**Required work:** Copies of all lines that contain "position" are needed; take them from the data below.

[Extracted records]
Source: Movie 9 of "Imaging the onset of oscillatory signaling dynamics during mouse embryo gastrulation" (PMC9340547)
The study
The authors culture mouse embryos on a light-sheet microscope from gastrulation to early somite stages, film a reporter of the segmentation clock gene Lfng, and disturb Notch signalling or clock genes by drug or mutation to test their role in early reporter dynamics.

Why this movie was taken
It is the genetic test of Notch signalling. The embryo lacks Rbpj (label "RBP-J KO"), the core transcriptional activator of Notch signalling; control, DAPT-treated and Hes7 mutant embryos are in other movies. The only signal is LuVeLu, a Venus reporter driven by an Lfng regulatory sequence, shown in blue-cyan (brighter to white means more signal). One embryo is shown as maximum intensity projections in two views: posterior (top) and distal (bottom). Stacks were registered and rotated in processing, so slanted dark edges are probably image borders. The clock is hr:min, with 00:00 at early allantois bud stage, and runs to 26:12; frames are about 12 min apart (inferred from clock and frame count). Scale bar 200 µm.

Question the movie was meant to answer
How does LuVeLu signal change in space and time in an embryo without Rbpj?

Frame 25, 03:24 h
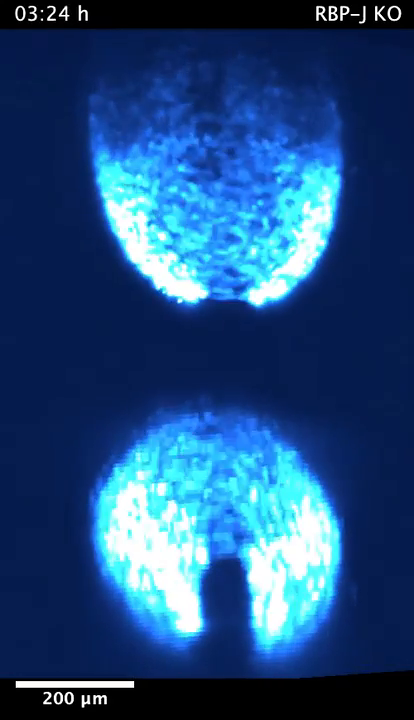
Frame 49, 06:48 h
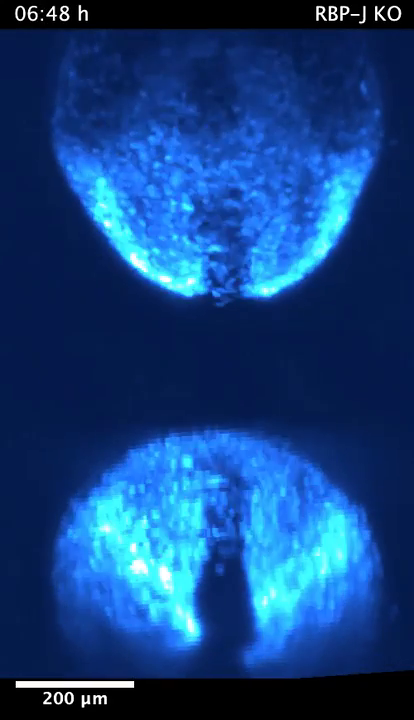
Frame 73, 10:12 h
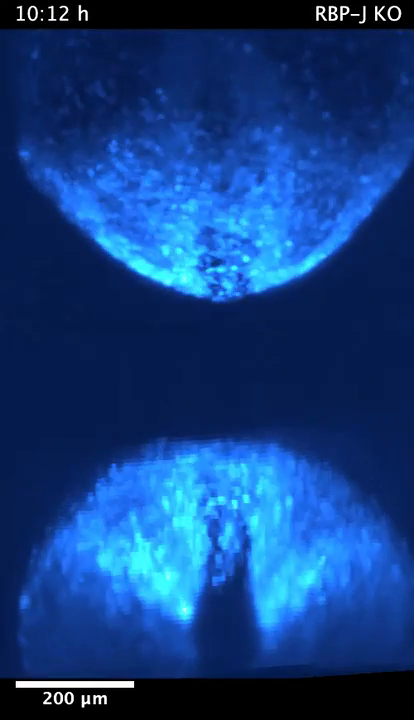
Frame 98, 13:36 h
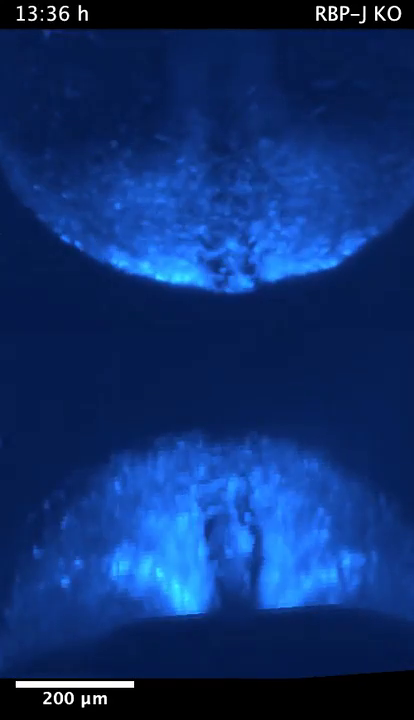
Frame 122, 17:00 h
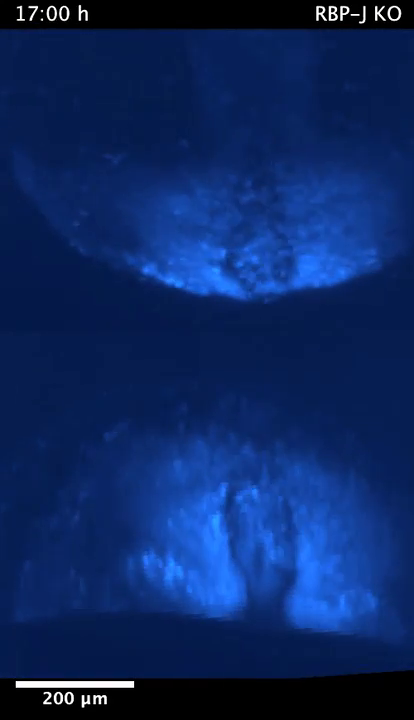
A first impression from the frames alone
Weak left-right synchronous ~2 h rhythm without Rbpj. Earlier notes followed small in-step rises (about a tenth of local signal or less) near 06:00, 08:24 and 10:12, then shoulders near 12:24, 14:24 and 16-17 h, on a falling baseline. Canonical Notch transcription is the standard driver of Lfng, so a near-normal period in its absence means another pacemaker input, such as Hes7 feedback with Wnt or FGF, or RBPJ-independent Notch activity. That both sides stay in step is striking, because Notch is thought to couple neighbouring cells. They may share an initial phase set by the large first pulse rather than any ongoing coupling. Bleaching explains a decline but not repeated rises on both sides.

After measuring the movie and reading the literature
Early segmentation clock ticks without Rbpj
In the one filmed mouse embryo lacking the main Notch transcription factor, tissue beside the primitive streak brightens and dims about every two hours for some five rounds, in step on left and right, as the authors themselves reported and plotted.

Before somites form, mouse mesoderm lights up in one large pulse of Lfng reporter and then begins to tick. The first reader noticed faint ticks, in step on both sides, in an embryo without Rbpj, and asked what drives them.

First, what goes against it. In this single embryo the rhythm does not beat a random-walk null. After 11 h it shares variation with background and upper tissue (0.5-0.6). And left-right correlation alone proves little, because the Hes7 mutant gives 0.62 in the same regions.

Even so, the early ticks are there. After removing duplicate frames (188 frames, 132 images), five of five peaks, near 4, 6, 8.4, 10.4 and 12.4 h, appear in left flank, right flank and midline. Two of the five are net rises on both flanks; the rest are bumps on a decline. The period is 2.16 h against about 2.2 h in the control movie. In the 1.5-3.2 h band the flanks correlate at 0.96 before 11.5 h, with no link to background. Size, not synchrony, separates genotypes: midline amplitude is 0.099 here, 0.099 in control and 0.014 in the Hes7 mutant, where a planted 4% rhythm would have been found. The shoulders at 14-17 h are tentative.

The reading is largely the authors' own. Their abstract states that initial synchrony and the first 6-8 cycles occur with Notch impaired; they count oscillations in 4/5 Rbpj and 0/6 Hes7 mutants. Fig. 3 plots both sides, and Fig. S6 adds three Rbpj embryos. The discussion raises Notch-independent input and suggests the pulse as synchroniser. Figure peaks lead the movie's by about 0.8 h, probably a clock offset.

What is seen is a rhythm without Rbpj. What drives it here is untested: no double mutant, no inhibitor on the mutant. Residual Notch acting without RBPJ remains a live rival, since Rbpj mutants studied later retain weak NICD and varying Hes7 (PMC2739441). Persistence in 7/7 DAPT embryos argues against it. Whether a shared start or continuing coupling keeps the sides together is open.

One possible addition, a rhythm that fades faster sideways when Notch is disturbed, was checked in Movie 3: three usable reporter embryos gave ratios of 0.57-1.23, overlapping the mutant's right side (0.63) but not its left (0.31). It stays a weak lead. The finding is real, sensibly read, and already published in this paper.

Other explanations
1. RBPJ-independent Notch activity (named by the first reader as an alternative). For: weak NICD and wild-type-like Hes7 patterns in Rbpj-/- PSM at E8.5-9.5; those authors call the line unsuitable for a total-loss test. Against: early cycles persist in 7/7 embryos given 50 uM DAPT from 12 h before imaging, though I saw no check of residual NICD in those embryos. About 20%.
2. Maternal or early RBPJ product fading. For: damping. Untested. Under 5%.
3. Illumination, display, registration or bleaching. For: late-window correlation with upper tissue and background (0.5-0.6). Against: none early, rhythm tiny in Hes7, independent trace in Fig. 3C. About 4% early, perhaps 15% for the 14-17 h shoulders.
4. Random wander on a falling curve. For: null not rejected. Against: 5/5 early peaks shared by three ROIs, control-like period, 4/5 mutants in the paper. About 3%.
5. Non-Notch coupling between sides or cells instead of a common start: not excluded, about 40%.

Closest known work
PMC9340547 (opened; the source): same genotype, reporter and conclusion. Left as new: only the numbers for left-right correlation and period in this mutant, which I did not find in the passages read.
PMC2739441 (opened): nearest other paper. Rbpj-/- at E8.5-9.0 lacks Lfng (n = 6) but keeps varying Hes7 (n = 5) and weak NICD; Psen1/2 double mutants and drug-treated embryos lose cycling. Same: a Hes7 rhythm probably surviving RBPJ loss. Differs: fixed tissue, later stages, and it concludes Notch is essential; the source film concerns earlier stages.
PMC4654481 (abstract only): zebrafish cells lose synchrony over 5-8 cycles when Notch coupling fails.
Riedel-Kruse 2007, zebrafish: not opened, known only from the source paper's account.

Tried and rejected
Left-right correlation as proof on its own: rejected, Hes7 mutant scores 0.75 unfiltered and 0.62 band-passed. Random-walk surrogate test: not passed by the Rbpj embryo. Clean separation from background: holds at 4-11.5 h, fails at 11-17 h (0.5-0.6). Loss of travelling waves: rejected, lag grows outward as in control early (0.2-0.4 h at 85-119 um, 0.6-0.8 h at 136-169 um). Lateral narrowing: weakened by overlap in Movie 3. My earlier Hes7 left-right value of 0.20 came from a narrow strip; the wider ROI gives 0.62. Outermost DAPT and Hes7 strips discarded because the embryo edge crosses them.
==
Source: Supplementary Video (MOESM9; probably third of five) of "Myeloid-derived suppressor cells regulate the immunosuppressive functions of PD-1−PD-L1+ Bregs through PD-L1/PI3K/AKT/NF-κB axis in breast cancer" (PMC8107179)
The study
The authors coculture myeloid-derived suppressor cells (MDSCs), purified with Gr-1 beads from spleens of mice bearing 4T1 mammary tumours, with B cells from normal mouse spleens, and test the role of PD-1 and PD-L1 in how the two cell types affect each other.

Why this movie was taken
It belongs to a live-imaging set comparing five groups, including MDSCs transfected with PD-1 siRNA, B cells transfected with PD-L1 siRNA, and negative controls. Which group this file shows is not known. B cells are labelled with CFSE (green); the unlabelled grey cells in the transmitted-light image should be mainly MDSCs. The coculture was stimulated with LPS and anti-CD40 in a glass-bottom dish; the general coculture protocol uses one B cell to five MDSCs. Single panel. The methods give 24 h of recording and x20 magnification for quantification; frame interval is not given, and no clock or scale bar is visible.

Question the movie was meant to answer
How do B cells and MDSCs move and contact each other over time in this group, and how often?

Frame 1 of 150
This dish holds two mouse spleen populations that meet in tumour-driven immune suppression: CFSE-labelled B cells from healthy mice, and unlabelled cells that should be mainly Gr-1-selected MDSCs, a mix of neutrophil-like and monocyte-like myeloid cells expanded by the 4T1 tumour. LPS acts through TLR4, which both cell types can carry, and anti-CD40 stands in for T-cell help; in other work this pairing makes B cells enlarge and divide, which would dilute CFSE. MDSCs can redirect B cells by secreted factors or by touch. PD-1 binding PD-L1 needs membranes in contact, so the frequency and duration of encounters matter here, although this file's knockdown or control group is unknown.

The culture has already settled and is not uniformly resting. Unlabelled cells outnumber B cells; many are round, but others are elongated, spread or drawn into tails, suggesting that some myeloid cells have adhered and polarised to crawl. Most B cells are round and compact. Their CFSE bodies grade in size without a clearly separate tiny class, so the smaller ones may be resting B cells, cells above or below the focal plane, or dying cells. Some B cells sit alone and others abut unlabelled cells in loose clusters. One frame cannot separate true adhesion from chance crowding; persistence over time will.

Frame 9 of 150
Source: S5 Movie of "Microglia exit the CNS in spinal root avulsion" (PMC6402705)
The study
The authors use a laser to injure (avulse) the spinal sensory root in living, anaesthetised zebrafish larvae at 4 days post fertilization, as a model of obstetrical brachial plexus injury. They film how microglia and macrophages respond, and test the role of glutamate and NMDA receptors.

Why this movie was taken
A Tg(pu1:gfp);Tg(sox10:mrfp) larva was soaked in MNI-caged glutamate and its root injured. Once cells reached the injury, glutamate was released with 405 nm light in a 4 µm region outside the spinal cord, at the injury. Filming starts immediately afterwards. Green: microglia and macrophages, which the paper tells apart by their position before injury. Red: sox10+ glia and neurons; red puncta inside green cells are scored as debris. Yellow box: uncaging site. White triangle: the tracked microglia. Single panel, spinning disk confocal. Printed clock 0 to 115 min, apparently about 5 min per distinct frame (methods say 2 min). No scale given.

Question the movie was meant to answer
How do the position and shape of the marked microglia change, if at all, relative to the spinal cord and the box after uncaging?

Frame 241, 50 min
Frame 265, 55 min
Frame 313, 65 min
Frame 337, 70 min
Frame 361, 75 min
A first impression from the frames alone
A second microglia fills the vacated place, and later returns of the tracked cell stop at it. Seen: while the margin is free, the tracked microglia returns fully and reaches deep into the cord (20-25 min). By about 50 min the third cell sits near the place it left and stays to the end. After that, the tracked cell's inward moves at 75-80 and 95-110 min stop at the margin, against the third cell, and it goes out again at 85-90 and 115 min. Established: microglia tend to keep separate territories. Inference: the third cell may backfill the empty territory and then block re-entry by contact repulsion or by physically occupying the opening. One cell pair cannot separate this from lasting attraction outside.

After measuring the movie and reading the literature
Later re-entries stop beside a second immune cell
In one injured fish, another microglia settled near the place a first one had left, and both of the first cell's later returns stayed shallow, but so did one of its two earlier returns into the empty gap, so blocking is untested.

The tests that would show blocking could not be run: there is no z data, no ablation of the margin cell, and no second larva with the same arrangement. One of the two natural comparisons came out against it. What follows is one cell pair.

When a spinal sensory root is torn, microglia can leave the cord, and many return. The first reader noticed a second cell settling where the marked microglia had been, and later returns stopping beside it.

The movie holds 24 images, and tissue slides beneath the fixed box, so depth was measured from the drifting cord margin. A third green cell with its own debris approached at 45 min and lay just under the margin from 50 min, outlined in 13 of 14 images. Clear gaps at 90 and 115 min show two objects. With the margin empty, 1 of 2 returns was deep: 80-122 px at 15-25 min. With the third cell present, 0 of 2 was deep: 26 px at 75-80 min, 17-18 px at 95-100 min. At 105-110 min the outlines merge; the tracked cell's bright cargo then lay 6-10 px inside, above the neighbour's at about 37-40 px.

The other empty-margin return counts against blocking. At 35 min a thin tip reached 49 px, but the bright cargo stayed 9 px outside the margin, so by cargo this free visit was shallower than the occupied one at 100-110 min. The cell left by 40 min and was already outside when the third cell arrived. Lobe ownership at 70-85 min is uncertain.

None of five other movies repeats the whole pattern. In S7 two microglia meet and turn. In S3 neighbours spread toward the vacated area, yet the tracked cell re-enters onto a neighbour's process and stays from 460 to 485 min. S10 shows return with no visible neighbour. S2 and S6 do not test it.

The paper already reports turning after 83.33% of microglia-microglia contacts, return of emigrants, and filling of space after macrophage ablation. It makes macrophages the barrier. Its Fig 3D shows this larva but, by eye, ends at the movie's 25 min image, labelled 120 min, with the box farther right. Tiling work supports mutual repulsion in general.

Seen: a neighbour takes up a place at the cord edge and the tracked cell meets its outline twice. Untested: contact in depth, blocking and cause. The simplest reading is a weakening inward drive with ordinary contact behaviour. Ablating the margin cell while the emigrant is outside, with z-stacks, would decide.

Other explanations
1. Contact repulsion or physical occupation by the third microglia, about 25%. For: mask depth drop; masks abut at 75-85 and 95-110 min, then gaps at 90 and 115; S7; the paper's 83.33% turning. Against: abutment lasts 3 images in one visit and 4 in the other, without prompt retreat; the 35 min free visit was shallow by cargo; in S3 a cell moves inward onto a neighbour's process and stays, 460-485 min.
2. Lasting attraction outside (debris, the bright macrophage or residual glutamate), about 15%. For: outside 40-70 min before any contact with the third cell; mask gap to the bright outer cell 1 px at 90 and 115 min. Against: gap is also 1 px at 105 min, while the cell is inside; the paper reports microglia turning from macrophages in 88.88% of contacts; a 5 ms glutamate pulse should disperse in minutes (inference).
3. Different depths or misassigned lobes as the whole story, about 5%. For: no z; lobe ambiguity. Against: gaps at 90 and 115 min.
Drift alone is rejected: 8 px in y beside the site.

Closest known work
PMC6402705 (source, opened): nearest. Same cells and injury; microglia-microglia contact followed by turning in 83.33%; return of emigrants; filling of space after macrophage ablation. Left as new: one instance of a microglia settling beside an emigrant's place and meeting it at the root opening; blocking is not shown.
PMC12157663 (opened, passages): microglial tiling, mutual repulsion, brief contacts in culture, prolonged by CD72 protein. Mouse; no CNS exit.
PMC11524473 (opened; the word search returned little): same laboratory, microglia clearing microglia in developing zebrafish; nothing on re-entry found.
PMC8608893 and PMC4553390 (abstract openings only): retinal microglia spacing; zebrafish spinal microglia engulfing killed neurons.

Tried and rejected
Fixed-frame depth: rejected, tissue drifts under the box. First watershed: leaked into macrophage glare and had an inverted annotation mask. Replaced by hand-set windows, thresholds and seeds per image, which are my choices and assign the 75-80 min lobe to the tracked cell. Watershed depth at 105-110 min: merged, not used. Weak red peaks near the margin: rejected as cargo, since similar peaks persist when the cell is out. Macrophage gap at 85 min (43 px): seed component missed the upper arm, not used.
==
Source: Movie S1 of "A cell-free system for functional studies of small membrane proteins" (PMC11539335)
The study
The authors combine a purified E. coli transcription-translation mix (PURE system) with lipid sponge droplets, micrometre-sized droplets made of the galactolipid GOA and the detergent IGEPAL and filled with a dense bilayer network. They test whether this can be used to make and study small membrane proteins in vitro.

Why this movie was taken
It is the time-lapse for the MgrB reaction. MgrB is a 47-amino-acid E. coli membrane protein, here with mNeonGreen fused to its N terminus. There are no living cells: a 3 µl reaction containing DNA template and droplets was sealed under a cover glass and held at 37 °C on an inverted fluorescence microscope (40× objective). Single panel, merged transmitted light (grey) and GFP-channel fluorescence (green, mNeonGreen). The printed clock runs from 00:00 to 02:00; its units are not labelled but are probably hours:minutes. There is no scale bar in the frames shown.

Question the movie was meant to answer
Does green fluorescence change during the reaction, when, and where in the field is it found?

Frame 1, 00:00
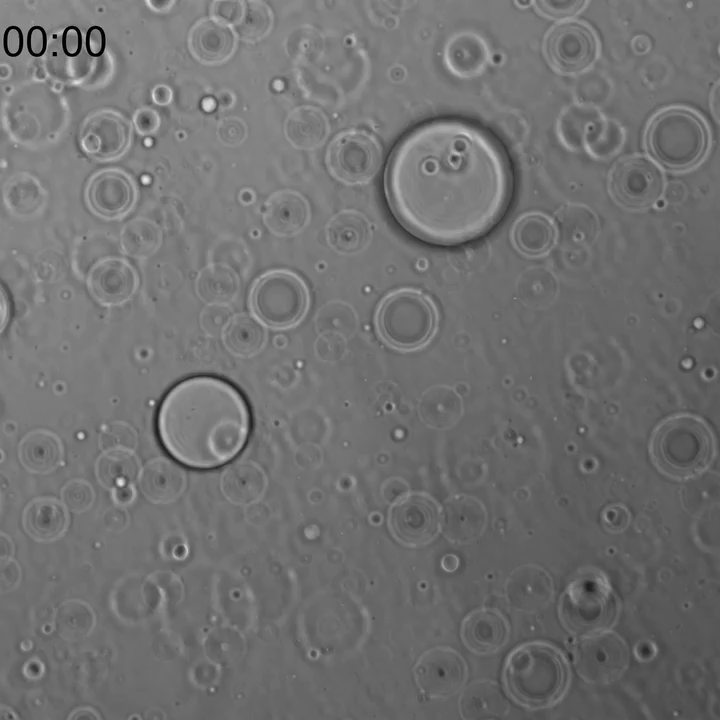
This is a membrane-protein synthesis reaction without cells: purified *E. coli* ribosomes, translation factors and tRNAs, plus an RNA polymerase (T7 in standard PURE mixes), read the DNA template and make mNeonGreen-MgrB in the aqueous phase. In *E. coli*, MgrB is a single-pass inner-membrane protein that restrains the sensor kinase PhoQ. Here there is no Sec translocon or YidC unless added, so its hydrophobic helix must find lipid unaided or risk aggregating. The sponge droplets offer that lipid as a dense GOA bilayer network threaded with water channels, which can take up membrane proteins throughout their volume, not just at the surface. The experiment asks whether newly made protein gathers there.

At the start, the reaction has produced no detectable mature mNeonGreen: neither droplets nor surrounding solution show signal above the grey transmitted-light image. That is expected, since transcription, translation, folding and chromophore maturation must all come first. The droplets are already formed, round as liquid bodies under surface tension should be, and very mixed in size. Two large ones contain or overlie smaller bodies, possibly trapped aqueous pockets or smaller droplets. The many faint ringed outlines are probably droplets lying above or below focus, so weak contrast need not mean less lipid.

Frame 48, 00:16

**Output for this task:**
A Tg(pu1:gfp);Tg(sox10:mrfp) larva was soaked in MNI-caged glutamate and its root injured. Once cells reached the injury, glutamate was released with 405 nm light in a 4 µm region outside the spinal cord, at the injury. Filming starts immediately afterwards. Green: microglia and macrophages, which the paper tells apart by their position before injury. Red: sox10+ glia and neurons; red puncta inside green cells are scored as debris. Yellow box: uncaging site. White triangle: the tracked microglia. Single panel, spinning disk confocal. Printed clock 0 to 115 min, apparently about 5 min per distinct frame (methods say 2 min). No scale given.
How do the position and shape of the marked microglia change, if at all, relative to the spinal cord and the box after uncaging?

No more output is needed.